*** Material for the task Section Begins ***

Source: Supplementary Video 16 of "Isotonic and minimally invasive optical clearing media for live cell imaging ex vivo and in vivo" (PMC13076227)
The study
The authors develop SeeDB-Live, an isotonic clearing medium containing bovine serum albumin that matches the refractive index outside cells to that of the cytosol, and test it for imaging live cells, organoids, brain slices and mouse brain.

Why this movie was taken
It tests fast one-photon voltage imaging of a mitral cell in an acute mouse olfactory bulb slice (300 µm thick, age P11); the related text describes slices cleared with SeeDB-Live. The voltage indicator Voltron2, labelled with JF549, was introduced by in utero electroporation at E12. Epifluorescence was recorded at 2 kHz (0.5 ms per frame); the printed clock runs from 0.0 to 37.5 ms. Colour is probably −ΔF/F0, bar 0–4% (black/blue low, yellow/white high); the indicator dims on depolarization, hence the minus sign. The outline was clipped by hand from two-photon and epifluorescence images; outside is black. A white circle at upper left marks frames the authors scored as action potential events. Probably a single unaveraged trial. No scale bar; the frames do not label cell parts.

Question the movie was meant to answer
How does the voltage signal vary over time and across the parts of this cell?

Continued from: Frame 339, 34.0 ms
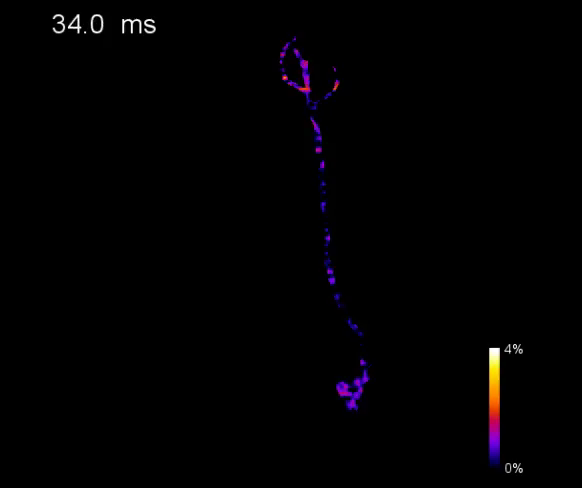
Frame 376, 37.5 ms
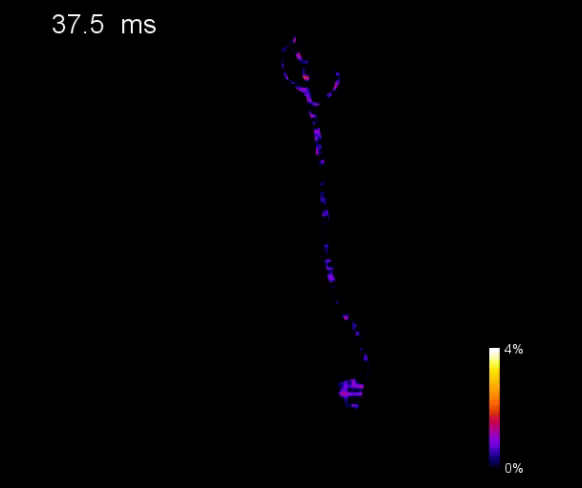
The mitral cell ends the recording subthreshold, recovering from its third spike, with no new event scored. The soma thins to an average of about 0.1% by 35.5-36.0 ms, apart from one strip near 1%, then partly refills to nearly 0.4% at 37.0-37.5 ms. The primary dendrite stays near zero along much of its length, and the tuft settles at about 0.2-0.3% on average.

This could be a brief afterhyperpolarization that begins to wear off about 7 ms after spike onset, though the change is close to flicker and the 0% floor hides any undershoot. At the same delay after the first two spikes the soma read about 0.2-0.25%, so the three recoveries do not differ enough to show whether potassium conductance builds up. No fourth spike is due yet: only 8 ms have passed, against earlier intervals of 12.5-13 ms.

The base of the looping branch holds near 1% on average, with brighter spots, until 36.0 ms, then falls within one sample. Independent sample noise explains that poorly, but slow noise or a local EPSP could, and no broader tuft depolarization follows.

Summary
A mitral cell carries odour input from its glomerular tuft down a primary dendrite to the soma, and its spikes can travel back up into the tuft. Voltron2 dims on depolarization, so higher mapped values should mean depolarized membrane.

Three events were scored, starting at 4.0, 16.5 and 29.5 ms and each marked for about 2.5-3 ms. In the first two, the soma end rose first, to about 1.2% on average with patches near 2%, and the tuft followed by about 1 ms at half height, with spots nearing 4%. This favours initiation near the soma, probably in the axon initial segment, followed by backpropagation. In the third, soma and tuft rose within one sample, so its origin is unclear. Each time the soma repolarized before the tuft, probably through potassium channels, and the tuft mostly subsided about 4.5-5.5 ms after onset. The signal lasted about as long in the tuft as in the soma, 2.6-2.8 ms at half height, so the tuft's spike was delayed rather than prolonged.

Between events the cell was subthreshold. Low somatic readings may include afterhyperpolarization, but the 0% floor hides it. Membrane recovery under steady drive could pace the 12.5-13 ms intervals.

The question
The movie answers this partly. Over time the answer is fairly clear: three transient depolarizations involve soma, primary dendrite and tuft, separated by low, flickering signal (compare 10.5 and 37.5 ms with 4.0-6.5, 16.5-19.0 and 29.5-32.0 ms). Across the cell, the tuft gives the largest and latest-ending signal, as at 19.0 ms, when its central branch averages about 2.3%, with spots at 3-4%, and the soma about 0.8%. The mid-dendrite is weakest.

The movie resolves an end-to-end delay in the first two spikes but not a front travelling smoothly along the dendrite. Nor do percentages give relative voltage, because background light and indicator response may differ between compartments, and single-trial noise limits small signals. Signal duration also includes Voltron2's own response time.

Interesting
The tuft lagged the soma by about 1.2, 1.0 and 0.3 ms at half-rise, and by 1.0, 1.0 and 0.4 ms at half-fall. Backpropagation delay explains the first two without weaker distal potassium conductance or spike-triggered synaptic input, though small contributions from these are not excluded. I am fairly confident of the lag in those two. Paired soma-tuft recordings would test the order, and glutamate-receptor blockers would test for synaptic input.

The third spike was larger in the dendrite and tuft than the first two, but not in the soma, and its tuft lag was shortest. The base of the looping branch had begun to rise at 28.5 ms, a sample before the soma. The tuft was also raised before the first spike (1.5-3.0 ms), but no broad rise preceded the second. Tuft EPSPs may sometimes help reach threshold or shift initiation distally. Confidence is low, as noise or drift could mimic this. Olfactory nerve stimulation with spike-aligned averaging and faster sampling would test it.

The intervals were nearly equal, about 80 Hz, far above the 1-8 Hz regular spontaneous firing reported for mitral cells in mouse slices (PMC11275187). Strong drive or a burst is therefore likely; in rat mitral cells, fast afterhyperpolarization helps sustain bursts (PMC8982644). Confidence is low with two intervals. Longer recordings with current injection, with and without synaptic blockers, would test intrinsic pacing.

*** Material for the task Section Ends ***

→ **Work order**: All that is wanted is the number of lines in the records that include the string "parts".

→ **Solution for this task**: 2